A técnica é de origem indígena e foi aprendida por ele de maneira autodidata ainda na infância. “Eu não cheguei para um professor e disse: ‘me ensine a fazer’, não. Eu fui até uma pessoa que fazia e pedi um para ele e o levei para casa, onde eu comecei a desmanchar um pedaço e depois refazer. Assim, eu fui prestando atenção em como era que aquilo se desmanchava para depois construir de novo. Quando eu senti que já tinha a prática, resolvi fazer um novo”, contou ele.

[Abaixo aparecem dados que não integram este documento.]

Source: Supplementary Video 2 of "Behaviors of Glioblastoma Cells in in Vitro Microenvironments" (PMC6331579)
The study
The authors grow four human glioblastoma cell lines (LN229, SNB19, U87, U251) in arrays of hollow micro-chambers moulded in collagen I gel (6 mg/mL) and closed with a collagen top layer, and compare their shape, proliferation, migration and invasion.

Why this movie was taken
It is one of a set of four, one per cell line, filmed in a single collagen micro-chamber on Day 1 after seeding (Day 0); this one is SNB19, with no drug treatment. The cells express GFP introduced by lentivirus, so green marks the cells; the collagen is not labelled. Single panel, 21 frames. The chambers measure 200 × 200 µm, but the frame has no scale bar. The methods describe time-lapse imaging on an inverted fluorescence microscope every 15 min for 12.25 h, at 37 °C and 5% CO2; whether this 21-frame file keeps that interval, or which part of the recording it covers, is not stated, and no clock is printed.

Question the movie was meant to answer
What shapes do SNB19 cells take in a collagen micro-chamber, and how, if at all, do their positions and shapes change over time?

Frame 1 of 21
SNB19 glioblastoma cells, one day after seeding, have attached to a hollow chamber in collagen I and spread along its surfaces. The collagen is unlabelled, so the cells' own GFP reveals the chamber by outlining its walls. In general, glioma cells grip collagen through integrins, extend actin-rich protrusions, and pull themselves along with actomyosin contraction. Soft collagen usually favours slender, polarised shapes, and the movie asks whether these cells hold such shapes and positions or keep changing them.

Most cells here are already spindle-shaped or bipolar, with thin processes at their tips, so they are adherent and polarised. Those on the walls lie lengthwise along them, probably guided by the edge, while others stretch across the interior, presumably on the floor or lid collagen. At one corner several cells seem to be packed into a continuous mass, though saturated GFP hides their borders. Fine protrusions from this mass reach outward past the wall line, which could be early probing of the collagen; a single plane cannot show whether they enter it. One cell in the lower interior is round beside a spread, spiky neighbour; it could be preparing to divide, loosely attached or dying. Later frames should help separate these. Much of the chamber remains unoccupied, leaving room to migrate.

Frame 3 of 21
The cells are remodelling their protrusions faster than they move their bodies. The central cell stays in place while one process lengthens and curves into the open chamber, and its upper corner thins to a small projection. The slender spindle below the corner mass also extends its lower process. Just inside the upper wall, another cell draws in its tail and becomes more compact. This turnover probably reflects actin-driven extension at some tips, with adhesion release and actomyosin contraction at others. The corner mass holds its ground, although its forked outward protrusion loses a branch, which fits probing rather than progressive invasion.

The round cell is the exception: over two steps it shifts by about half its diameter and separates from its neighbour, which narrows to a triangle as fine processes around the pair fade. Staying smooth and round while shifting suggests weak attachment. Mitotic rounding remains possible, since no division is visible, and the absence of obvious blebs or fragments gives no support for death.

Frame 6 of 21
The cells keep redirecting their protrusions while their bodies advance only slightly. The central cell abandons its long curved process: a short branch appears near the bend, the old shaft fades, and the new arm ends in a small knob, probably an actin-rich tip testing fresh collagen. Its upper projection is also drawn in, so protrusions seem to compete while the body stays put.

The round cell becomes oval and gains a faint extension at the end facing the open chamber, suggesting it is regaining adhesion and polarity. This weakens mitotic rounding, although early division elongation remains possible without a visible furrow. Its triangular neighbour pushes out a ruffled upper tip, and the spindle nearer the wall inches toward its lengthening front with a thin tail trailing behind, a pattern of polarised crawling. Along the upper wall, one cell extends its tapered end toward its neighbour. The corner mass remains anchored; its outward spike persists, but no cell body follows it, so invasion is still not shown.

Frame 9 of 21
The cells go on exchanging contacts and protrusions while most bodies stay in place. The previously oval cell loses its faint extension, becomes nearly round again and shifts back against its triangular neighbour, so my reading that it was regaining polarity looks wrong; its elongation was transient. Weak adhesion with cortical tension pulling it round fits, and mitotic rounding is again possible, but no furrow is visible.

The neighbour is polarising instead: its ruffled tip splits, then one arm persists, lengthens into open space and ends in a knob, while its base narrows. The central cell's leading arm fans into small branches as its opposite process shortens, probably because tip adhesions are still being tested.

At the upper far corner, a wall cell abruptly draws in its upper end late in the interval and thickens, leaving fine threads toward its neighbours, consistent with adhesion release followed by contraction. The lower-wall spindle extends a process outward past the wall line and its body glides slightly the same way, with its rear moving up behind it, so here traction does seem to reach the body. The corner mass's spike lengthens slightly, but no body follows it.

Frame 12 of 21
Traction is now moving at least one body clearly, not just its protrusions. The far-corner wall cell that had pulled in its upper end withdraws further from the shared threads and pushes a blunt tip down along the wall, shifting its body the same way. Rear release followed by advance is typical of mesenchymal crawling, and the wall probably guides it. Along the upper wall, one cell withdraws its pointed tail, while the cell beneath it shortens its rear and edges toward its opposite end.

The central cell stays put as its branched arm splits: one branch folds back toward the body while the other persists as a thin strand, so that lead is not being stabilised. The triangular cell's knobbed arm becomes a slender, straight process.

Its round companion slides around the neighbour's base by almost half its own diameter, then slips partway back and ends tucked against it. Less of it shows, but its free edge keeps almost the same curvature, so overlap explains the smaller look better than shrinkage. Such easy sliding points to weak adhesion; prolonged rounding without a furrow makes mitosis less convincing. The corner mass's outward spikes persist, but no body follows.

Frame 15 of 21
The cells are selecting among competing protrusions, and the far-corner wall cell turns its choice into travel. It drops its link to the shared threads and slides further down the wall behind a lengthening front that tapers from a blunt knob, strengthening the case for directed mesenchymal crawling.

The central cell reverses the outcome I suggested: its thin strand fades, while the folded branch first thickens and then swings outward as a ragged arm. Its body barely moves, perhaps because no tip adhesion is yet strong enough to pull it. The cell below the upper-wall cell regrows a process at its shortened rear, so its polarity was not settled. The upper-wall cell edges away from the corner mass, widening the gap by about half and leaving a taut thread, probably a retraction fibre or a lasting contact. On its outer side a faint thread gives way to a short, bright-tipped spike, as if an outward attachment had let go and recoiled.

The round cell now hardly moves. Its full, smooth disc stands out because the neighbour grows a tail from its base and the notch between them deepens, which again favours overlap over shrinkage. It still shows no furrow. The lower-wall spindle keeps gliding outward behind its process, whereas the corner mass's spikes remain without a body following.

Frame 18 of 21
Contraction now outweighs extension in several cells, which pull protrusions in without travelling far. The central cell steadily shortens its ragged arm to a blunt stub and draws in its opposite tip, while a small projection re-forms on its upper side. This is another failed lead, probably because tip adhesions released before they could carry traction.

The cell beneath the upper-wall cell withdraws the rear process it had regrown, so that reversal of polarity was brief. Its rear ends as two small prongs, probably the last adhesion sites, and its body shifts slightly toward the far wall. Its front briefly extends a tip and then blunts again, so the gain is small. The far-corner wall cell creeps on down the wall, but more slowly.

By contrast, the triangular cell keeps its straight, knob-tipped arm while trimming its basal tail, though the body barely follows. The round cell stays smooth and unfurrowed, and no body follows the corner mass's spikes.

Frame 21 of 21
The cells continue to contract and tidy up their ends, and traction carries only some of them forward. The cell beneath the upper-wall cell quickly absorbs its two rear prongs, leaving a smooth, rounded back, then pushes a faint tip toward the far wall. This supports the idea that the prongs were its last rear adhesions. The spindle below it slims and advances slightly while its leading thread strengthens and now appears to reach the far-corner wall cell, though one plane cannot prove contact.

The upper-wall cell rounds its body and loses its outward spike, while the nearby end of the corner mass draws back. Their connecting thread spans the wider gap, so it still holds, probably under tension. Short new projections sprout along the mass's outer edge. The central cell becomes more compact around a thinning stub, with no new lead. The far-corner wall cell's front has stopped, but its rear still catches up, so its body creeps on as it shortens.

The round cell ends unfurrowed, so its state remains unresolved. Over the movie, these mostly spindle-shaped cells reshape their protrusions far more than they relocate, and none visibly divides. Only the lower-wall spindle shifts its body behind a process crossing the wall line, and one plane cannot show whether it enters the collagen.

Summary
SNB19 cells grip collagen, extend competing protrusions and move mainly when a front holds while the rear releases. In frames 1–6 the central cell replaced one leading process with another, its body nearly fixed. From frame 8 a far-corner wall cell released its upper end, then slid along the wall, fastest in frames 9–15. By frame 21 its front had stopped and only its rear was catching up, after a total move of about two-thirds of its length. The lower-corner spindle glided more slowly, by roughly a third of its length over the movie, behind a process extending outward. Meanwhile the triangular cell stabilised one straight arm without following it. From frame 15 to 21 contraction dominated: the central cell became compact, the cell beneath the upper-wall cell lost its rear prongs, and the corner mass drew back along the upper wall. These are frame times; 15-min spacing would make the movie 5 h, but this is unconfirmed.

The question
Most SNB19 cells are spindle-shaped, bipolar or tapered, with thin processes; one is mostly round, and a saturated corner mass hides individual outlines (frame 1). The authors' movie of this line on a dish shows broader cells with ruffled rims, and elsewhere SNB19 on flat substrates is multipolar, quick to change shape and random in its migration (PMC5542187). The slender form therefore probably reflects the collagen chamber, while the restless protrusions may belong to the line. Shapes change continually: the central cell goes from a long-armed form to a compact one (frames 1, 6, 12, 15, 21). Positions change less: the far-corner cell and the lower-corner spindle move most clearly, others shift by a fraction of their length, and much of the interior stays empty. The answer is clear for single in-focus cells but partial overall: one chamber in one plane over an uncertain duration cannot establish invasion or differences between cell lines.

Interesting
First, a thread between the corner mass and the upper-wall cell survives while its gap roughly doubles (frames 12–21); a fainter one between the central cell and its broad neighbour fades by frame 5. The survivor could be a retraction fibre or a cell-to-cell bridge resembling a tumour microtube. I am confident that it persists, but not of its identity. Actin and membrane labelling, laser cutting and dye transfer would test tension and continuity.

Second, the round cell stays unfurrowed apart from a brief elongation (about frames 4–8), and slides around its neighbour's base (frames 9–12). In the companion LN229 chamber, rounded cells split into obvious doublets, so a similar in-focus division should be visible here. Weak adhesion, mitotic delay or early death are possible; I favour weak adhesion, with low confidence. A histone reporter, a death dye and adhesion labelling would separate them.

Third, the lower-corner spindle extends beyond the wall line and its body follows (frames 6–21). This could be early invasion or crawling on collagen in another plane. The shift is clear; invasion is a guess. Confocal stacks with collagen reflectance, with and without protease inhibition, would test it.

Analisada por pesquisadores da Unicamp, a embalagem de Seu Bené é certificada como segura e ecológica por estudiosos da universidade, onde ela foi testada em termos de conservação e manutenção das características do alimento, sendo aprovada em todos os quesitos. “O paneiro se tornou meu troféu. Foi com ele que eu consegui chegar onde eu cheguei, e ainda estou chegando”, ressaltou o farinheiro. Afinal, foi o objeto artesanal que chamou a atenção de Teresa Corção no passado e de Zienhe Castro mais recentemente.

“Em 2013, quando eu fiz uma viagem para o exterior, uma amiga me deu um paneiro de presente. Eu não conseguia abrir para tirar a farinha que havia dentro. Então, eu viajei quase um ano pela Europa com esse paneiro na minha mala. Quando eu retornei ao Brasil, eu fui atrás para saber quem tinha feito aquele trabalho que eu fiquei tão apaixonada”, diz a chef e documentarista Zienhe, responsável por mediar a vinda de Seu Bené a Belo Horizonte.